The conventional opinion of many people in PLM domain is that technology is not a main problem in PLM industry. At the same time, PLM vendors having significant challenges to convince customers to adopt new versions of their products. Manufacturing companies are replacing PLM platforms every 10 years (some people can even come with 20 years benchmark). When you think about technological improvement, even ten years is a number which can put any manufacturing company back in dinosaur era in terms of what tech they are using.
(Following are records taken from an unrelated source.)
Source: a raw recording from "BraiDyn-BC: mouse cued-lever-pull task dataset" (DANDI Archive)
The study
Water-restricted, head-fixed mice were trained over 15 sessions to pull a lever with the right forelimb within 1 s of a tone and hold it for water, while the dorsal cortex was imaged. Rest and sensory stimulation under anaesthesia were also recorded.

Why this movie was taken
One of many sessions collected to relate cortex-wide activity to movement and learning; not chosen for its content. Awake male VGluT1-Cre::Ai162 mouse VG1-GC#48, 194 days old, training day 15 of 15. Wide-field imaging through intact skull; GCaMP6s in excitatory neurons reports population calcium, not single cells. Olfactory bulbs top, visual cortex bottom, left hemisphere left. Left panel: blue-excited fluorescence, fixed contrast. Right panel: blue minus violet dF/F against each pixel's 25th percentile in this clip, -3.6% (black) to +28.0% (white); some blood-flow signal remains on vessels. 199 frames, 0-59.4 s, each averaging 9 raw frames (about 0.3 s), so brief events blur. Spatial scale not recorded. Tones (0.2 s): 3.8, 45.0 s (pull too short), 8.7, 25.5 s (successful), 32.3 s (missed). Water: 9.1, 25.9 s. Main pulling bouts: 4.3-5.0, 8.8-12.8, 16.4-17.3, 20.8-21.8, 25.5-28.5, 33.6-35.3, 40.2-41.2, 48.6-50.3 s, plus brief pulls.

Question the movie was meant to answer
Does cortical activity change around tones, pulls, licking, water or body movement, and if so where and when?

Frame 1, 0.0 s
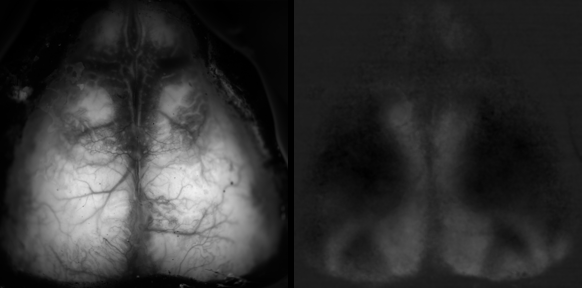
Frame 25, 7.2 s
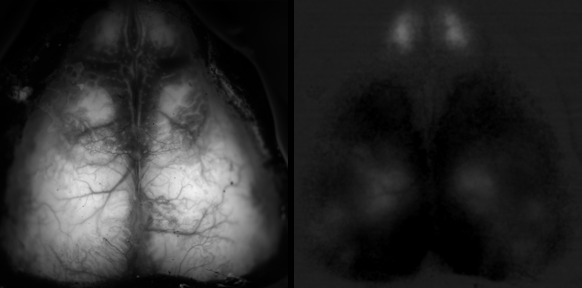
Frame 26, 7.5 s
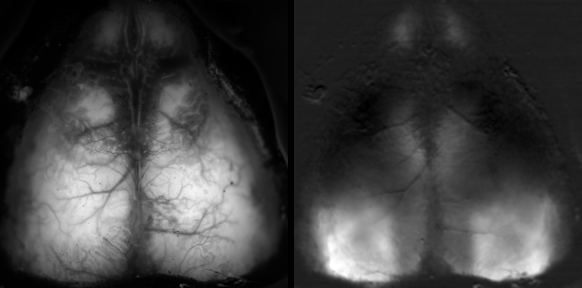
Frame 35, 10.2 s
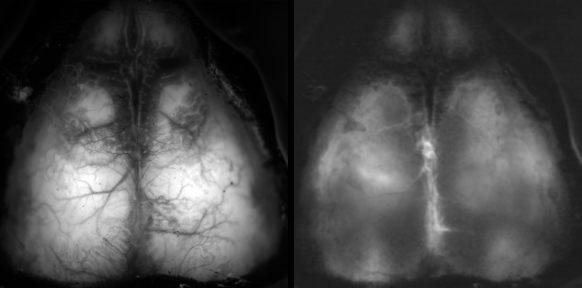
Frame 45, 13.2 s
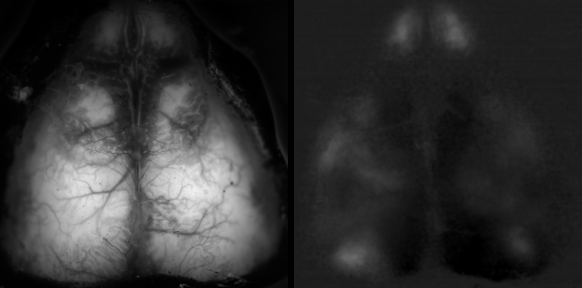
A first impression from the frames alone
Supplied behavioural events appear to run about 15.7 s late relative to the imaging. Seen in frames with the listed events: as listed, sensorimotor cortex is quiet during several pulls and strongly active when the load sensor is still (18.0-19.5 s). Moved about 15.7 s earlier, all eleven pulls from 16.4 s on fall at the start of a cortical rise, and long pulls match long activations. Earlier note calculations: load correlation goes from near 0 to about 0.9, and other recordings correlate at about 0.6-0.9 without a shift. Inference: the events and frames of this clip are misaligned, through either the source file or the preparation of this clip. A reader trusting the listed clock would wrongly find preparatory activity and silent pulls.

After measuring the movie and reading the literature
Behaviour list runs 15.7 seconds late in clip
In this one clip the listed lever pulls and body movements do not match the mouse's brain activity as timed, but moving the whole list 15.7 s earlier makes all 11 pulls that can be tested line up, so the two records were almost certainly paired with a timing error.

The deciding check, the file's camera and LED pulses or the body video, could not be run. What follows rests on the usual coupling of cortex to movement, and concerns one clip of six.

When a mouse pulls a lever, its frontal and somatosensory cortex brighten almost at once. In the five other recordings opened, two from the same animal, sensorimotor calcium follows the load sensor with a best lag between -0.3 and +0.6 s and r of 0.70-0.89. In this clip the correlation at the listed times is 0.03, 2 of 14 pulls meet a steep cortical rise, and cortex peaks at 18.4 s while the sensor is nearly still.

Sliding the behavioural list restores the usual relation. At about -15.85 s the load correlation is 0.93, a value reached by none of 3,000 phase-randomised traces or 3,000 permutations that could each choose their best lag. The pulls agree: 11 of 11 that still fall inside the movie coincide with steep rises, 9 of them within 0.15 s. When the lag was chosen on half of the pulls, the other half fitted completely at lags of -15.9 to -15.6 s, in four splits. Licks peak at -16.0 s, more weakly.

The lag does not drift: residual slope -0.002 +/- 0.003 s/s, against the 0.06 needed if a rate error had built up. Neural activity 15.7 s ahead of movement would have to copy pull onsets closely in this recording and be absent from the same mouse's other two. Published pre-movement decoding reaches a few seconds. I put misalignment at about 98%.

Some measurements were less clean. Pull-kernel correlation chose wrong lags in three control movies, the onset score is ambiguous in two controls, and image motion gave no independent clock. Load and onset tests carry the conclusion.

The cause is inferred. Averaging and baseline subtraction cannot shift time by 15.7 s; wrong excerpting could. Five normal clips make a fault in this file somewhat likelier (about 60%) than a slip in this clip's preparation. Unmatched rises predict movements, probably pulls, at about 66.1, 70.0 and 74.2 s on the clip's behaviour clock.

The source paper describes pulse-based synchronisation and illustrates it in one session; the passages read report no session-wise lag check and no misaligned session. Searches found no correction.

This is a data-quality artefact. Its use is as a warning: silent pulls, early activity or tone responses in this clip must not be read on the listed clock.

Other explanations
(a) True cortical activity about 15.7 s before movement: <0.5%. 9 of 11 onsets match within 0.15 s, and 2 of 2 other recordings of this mouse have zero lag. Published pre-movement decoding in mice is a few seconds.
(b) Chance match of two rhythmic series: <1%. 0 of 3,000 in each null; held-out pulls fit; the best mismatched pairing between movies reaches 0.68.
(c) Disengaged cortex explaining silent pulls at listed times: <1%; it does not predict the peak at -15.7 s.
(d) Clock-rate mismatch accumulated by about 258 s: about 1%. It needs about 0.06 s/s; measured -0.002 +/- 0.003.
(e) Splice inside the overlap: <1%, one lag fits its 44 s. The last 15 s of imaging and first 15.7 s of behaviour cannot be tested.
(f) Motion or blood-flow artefact: unlikely, since it would lock at zero lag. Tissue between the bulbs peaks at -16.4 s (r 0.79), but scattered fluorescence makes it non-independent; rigid image shift was too small to decide.

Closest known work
Nearest opened: PMC12307678, same dataset. Same: motor and somatosensory activity starts with the pull, which this clip shows only after the shift. Different and left as new: the offset in this clip.
PMC9671502 (opened in passages): wide-field imaging of mouse lever pulls, decodable about 3-5 s (sometimes more) beforehand; statistical and shorter, not a 15.7 s copy of the movement record.
PMC13738511 (opened, only about 2,000 characters available): mouse cortex-wide imaging with a cued lever pull; whether it uses this dataset could not be established.
PMC10199308 (seen in search only): synchronisation-pulse protocol; addresses this class of fault, not this file.
Searches for corrections or offsets found no report for this dataset.

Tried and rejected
Measurements against or not helping:
- Pull-kernel correlation gave -16.2 s here, and in controls picked wrong lags: other3 -15.0 s (r 0.66 against 0.61 at zero), other4 -24.3 s, other5 22.7 s. The other3 lag is close to this clip's, but its load peak is at +0.3 s (r 0.79) and its onset score is 13/14 at +0.1 s. Its load curve has a lesser side peak near -15 s, about 0.58 on the plot.
- The onset score is weak where rises are many or pulls few: other4 scores 6/9 near zero but 6/7 at 15.4 s, other5 2/3 near zero but 3/3 at -8.2 s. It is decisive in this clip because there are only 15 rises.
- An earlier onset measure (steepest rise in a wide window) put the 38.9 s pull 1.4 s off, because the larger rise for the 40.2 s pull fell in its window. The trace shows a separate rise for it at 23.1 s.
- Lick match is moderate (0.58). Mean dF/F after shifted brief pulls is only 1.4-2.5% for three of them, because the window begins before the rise finishes or the response is short (inference).
- Half-clip load lags of -15.65 and -16.15 s hinted at drift; onset residuals show none.
- Rigid shift has near-equal peaks at -15.2 and -9.5 s (r 0.57, 0.56), and left tissue peaks at +14.5 s (r 0.45): no independent movement clock was obtained.
- Pull durations against activation: several brief pulls contaminated by neighbours.

My attention was caught by article  The Past and Future of Systems Management written by Ben Horowitz. Take some of your time during the weekend and read the article. If you have more time, I can recommend you Ben’s book – The hard thing about hard things. I found Ben’s insight about new cloud based architecture very important to understand for future development of PLM products. According to that, traditional systems would not work for modern, massive, cloud-based architectures. In fact, they would not work properly for cloud-based architectures of any scale. One of the most interesting points I captured is related to the move of system architecture “from servers to services” and the fact applications are now collection of micro services.

Traditional systems are server centric — Even relatively modern systems management products like New Relic treat servers as sacred resources which must be kept alive, but Facebook loses servers every day and it doesn’t matter. Facebook doesn’t care about servers; they care about services. Knowing when a cluster of services that provides, for example, an identity service is out of capacity is critical, but getting paged in the middle of the night because you lost one server in a cluster of 20 is asinine. Applications are now a collection of micro-services — These micro services are often managed by separate teams with all sorts of upstream and downstream dependencies. Having a solution that tracks all the relevant metrics across all the services fosters a much more collaborative environment where teams can communicate with one another (versus logs, where only the developer who wrote the app can really understand what’s going on).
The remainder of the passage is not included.